Major Jade Hamilton. PHOTO/SUPPLIED
Wairarapa man Jade Hamilton joined the New Zealand Army for adventure and he has got plenty of that, with deployment to Camp Taji in Iraq mentoring soldiers to fight terrorism.
Major Hamilton was a member of the ninth New Zealand Defence Force contingent to be deployed to Camp Taji, where they worked with Australian Defence Force personnel to mentor Iraqi soldiers. The contingent returned to New Zealand last week.
About 46,000 Iraqi Security Forces personnel have been trained by the NZDF/ADF Building Partner Capacity mission since 2015 and over time the focus has shifted from training soldiers to mentoring trainers in the Iraqi Security Forces.
Major Hamilton, who is from Kahutara and attended Kurunui College in Greytown, was attracted to sign up in 2007 by army posters placed around the school.
“Growing up, I enjoyed sports and the outdoors and those posters sold me on the idea,” he said. “I just loved the promise of adventure and the fact that it was something different.
“Once you are in you find there is such a great sense of teamwork and such a variety of roles that there is something that would appeal to almost everyone.”
This was Major Hamilton’s second deployment to Camp Taji, having been posted there in 2016-17 with the fourth rotation of NZDF soldiers to the training mission.
Before that, he was deployed to the Solomon Islands during national elections in 2010 to support the regional assistance mission, and to Bamyan Province in Afghanistan in 2010-11, as part of the New Zealand Provincial Reconstruction team.
This time, his role as Training Team Officer Commanding in Taji was to oversee and manage the delivery of training and mentoring of mentors to the Iraqi Security Forces.
“At this stage of the mission we concentrated on training and mentoring the Iraqi instructors, who are the ones who actually deliver the training to the [Iraqi] soldiers,” he said.
“On the previous deployment we were training the Iraqi units directly. It is pleasing to see the progress that has been made in the past few years, with the shift to training and mentoring the instructors, so that Iraqis can train Iraqis.”
The other huge difference was the urgency surrounding the training on his previous deployment, Major Hamilton said.
“ISIS was still a huge threat in many parts of Iraq and the battle to retake Mosul was at its height, so the focus was primarily on equipping, training and preparing the ISF for the immediate fight.
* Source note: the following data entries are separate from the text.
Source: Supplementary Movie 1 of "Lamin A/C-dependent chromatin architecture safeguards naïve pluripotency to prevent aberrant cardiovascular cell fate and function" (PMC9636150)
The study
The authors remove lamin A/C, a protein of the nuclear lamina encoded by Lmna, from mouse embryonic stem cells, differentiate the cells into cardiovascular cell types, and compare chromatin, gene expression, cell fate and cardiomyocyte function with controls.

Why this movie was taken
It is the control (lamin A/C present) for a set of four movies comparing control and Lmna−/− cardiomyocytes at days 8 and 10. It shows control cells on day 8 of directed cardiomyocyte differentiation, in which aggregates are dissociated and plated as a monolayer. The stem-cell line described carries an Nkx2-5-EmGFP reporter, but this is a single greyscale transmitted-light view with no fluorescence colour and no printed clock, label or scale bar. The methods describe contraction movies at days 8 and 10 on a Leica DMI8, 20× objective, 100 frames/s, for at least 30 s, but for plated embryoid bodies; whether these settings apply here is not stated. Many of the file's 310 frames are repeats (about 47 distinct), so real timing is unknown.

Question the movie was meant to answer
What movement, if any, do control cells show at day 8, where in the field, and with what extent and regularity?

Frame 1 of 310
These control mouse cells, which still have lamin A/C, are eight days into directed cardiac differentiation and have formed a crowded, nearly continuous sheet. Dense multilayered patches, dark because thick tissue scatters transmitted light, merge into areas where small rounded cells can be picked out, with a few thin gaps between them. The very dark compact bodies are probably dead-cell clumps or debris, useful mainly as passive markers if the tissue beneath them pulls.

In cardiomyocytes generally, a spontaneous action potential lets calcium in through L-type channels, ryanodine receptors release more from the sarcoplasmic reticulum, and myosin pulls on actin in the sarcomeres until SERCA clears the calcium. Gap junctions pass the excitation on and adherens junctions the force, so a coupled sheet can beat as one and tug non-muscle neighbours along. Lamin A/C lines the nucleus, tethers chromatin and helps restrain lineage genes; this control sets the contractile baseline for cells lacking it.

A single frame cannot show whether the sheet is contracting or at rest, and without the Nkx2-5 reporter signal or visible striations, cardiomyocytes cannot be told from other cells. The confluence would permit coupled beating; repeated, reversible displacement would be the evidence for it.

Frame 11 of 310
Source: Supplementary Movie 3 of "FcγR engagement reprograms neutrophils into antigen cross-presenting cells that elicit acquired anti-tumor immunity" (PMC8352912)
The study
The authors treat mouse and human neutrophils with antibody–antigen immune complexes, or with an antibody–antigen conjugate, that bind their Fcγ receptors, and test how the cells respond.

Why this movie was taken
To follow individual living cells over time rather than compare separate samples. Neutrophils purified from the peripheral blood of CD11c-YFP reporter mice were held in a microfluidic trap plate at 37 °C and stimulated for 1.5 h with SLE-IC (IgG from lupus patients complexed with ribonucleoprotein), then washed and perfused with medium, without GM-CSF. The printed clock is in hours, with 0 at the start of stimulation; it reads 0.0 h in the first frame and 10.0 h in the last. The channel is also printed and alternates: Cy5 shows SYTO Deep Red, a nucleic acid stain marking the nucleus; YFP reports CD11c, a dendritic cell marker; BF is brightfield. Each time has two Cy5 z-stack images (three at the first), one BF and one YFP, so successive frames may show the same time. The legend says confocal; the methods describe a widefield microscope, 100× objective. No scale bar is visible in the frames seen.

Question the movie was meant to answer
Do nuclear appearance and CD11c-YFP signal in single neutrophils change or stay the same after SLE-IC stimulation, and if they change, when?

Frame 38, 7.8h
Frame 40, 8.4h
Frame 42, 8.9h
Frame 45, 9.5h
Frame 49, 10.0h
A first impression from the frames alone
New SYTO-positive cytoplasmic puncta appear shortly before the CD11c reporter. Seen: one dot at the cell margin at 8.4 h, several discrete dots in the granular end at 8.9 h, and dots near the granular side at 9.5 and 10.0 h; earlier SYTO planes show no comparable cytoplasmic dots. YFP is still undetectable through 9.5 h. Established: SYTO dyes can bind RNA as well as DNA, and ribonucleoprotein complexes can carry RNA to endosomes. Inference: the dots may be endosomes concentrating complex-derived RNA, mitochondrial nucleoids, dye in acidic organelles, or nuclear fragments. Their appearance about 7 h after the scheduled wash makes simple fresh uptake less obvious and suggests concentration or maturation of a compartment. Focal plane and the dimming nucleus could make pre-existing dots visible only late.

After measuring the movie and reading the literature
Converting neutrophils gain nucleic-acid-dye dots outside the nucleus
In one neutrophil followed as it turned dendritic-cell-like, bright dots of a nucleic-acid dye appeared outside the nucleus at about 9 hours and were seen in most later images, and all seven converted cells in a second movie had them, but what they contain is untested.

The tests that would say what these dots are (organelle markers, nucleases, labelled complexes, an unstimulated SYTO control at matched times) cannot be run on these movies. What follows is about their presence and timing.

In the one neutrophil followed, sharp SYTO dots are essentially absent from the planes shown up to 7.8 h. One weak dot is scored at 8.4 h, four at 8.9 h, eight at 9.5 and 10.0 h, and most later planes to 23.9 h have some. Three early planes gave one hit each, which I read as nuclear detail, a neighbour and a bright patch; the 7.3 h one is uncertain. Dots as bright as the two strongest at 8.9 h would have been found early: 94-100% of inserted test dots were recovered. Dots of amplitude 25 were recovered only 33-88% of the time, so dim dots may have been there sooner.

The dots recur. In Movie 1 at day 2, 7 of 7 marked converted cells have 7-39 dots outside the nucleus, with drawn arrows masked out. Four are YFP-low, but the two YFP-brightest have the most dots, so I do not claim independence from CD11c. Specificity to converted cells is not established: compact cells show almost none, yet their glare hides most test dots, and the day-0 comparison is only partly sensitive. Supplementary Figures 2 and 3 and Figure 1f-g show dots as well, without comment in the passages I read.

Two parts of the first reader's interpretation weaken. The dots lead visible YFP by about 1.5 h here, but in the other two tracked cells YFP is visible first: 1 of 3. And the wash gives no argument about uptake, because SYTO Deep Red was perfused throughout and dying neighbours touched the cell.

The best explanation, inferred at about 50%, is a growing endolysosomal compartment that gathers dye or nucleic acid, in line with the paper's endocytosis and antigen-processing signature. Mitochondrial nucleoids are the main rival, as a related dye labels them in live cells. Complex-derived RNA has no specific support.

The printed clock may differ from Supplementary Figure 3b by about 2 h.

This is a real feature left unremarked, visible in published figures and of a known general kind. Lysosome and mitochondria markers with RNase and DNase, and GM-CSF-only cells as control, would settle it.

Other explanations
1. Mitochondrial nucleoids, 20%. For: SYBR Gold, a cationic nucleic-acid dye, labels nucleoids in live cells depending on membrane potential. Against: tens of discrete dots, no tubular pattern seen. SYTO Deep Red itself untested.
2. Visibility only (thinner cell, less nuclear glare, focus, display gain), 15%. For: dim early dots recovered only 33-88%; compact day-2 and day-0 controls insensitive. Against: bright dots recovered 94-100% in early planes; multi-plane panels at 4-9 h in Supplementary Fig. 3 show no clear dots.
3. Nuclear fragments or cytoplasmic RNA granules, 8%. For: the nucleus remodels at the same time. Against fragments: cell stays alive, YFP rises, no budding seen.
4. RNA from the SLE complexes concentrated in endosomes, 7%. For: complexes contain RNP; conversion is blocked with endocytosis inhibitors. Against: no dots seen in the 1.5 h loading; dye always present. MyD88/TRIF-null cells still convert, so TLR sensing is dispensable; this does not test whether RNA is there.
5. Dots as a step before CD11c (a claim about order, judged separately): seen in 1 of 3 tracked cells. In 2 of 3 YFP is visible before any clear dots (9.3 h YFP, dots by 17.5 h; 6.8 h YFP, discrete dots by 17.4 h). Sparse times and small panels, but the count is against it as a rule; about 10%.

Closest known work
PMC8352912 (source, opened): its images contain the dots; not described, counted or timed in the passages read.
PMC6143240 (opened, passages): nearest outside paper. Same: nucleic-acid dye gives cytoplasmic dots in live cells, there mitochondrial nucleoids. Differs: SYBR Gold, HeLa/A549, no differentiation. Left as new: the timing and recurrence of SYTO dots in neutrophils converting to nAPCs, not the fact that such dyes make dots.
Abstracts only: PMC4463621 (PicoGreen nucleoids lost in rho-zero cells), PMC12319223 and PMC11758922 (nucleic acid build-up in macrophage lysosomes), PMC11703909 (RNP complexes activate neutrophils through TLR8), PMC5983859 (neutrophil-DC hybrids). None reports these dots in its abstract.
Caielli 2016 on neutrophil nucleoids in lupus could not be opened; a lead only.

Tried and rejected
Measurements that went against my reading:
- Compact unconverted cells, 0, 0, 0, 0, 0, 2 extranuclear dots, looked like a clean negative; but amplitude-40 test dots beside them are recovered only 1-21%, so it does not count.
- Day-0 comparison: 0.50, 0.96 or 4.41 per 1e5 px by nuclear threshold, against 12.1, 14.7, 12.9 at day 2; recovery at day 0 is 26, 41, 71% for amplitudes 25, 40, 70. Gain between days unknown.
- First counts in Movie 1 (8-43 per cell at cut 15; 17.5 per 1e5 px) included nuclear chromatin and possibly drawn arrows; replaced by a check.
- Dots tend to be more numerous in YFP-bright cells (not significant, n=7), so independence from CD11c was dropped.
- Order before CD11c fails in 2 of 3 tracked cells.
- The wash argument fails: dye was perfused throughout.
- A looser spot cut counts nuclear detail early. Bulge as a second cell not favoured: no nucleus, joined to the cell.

“It was good to see the progress that the ISF had made in securing Iraq since I was last there.”
A normal day for the contingent in Taji started early, to beat the heat, he said.
“We headed out to the training areas and linked up with our ISF trainers and training audience, co-ordinated the training for the day, stood back and observed the trainers giving lessons and executing training activities, conducted an after-action review and then returned to our work place to prepare for the following day.
“Then it was gym, social time, sleep, repeat.”